=== Section Start ===

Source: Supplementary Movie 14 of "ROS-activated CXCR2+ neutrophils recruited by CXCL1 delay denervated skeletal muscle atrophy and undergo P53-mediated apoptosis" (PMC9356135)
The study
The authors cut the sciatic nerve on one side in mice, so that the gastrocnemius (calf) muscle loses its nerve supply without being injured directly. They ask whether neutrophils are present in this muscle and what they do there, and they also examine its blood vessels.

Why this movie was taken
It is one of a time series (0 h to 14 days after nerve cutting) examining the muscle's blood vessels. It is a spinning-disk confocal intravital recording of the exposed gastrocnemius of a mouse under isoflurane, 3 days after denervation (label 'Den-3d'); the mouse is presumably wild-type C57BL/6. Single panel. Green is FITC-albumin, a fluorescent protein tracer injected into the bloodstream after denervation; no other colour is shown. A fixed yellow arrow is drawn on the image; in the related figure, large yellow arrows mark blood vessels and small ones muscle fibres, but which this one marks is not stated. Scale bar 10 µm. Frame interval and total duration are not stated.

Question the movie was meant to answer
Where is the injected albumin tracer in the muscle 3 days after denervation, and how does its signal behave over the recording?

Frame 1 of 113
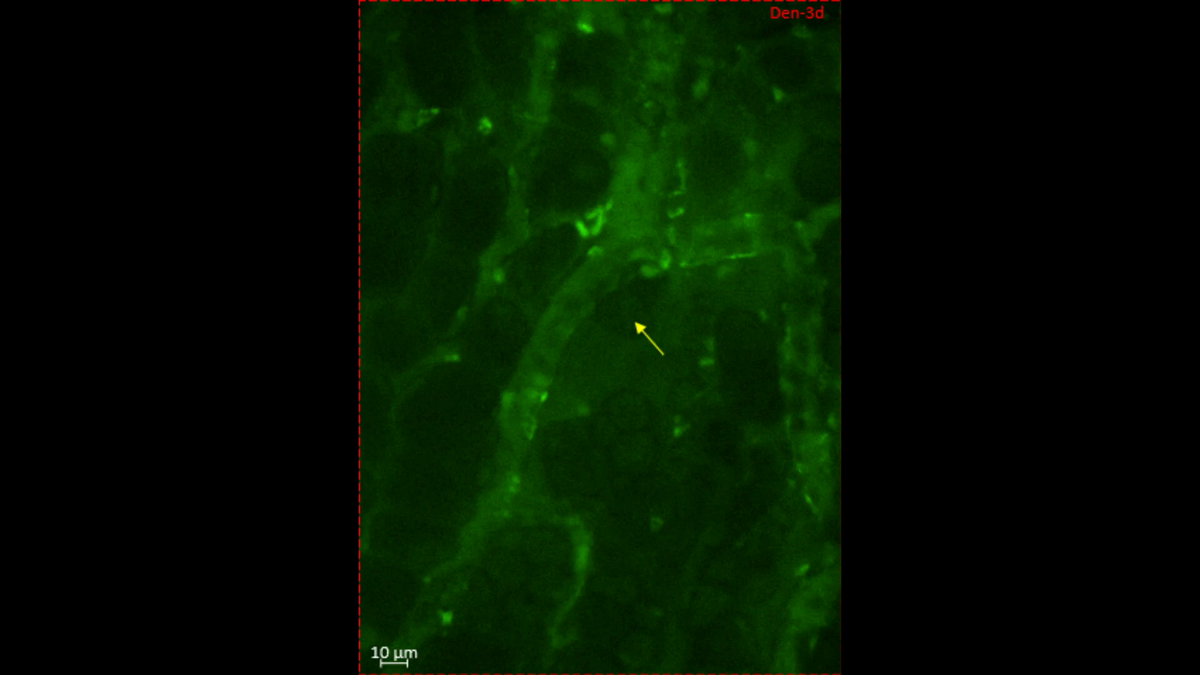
The calf muscle here has been without its nerve for three days, while its blood supply was not directly cut. Long muscle fibres are fed by capillaries running between them and draining into venules. Endothelial cells normally keep most albumin in the plasma, letting only a little cross into the interstitium, where lymphatics return it. FITC-albumin therefore tests the barrier: a tight wall should give bright lumens beside dark tissue, whereas a leaky one lets tracer spread between the fibres and perhaps into damaged ones.

In this frame albumin outlines a branching channel, probably a venule, about 20 µm wide in its trunk and 13 µm in its long limb, with thinner capillary-like branches. A second vessel of similar width runs along the opposite side of the tissue beyond the arrow and is also filled. Rounded dark profiles about 30 µm across are probably muscle fibres that exclude the tracer. The arrow tip lies on one smaller dark profile, and beside it is a brighter patch about 30 µm across with a rather sharp border. Escaped albumin could give that signal, but the border would also suit a more autofluorescent fibre, and one frame cannot show leakage in progress. Small bright bodies and short curved strands cluster along the vessel; they may be perivascular or endothelial cells that took up albumin, or tracer trapped at the wall, but no marker identifies them. Flow cannot yet be judged.

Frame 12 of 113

=== Section End ===

__Exercise__:
All of the entries above should be copied exactly, with the images left out.

__Response area__:
Source: Supplementary Movie 14 of "ROS-activated CXCR2+ neutrophils recruited by CXCL1 delay denervated skeletal muscle atrophy and undergo P53-mediated apoptosis" (PMC9356135)
The study
The authors cut the sciatic nerve on one side in mice, so that the gastrocnemius (calf) muscle loses its nerve supply without being injured directly. They ask whether neutrophils are present in this muscle and what they do there, and they also examine its blood vessels.

Why this movie was taken
It is one of a time series (0 h to 14 days after nerve cutting) examining the muscle's blood vessels. It is a spinning-disk confocal intravital recording of the exposed gastrocnemius of a mouse under isoflurane, 3 days after denervation (label 'Den-3d'); the mouse is presumably wild-type C57BL/6. Single panel. Green is FITC-albumin, a fluorescent protein tracer injected into the bloodstream after denervation; no other colour is shown. A fixed yellow arrow is drawn on the image; in the related figure, large yellow arrows mark blood vessels and small ones muscle fibres, but which this one marks is not stated. Scale bar 10 µm. Frame interval and total duration are not stated.

Question the movie was meant to answer
Where is the injected albumin tracer in the muscle 3 days after denervation, and how does its signal behave over the recording?

Frame 1 of 113
The calf muscle here has been without its nerve for three days, while its blood supply was not directly cut. Long muscle fibres are fed by capillaries running between them and draining into venules. Endothelial cells normally keep most albumin in the plasma, letting only a little cross into the interstitium, where lymphatics return it. FITC-albumin therefore tests the barrier: a tight wall should give bright lumens beside dark tissue, whereas a leaky one lets tracer spread between the fibres and perhaps into damaged ones.

In this frame albumin outlines a branching channel, probably a venule, about 20 µm wide in its trunk and 13 µm in its long limb, with thinner capillary-like branches. A second vessel of similar width runs along the opposite side of the tissue beyond the arrow and is also filled. Rounded dark profiles about 30 µm across are probably muscle fibres that exclude the tracer. The arrow tip lies on one smaller dark profile, and beside it is a brighter patch about 30 µm across with a rather sharp border. Escaped albumin could give that signal, but the border would also suit a more autofluorescent fibre, and one frame cannot show leakage in progress. Small bright bodies and short curved strands cluster along the vessel; they may be perivascular or endothelial cells that took up albumin, or tracer trapped at the wall, but no marker identifies them. Flow cannot yet be judged.

Frame 12 of 113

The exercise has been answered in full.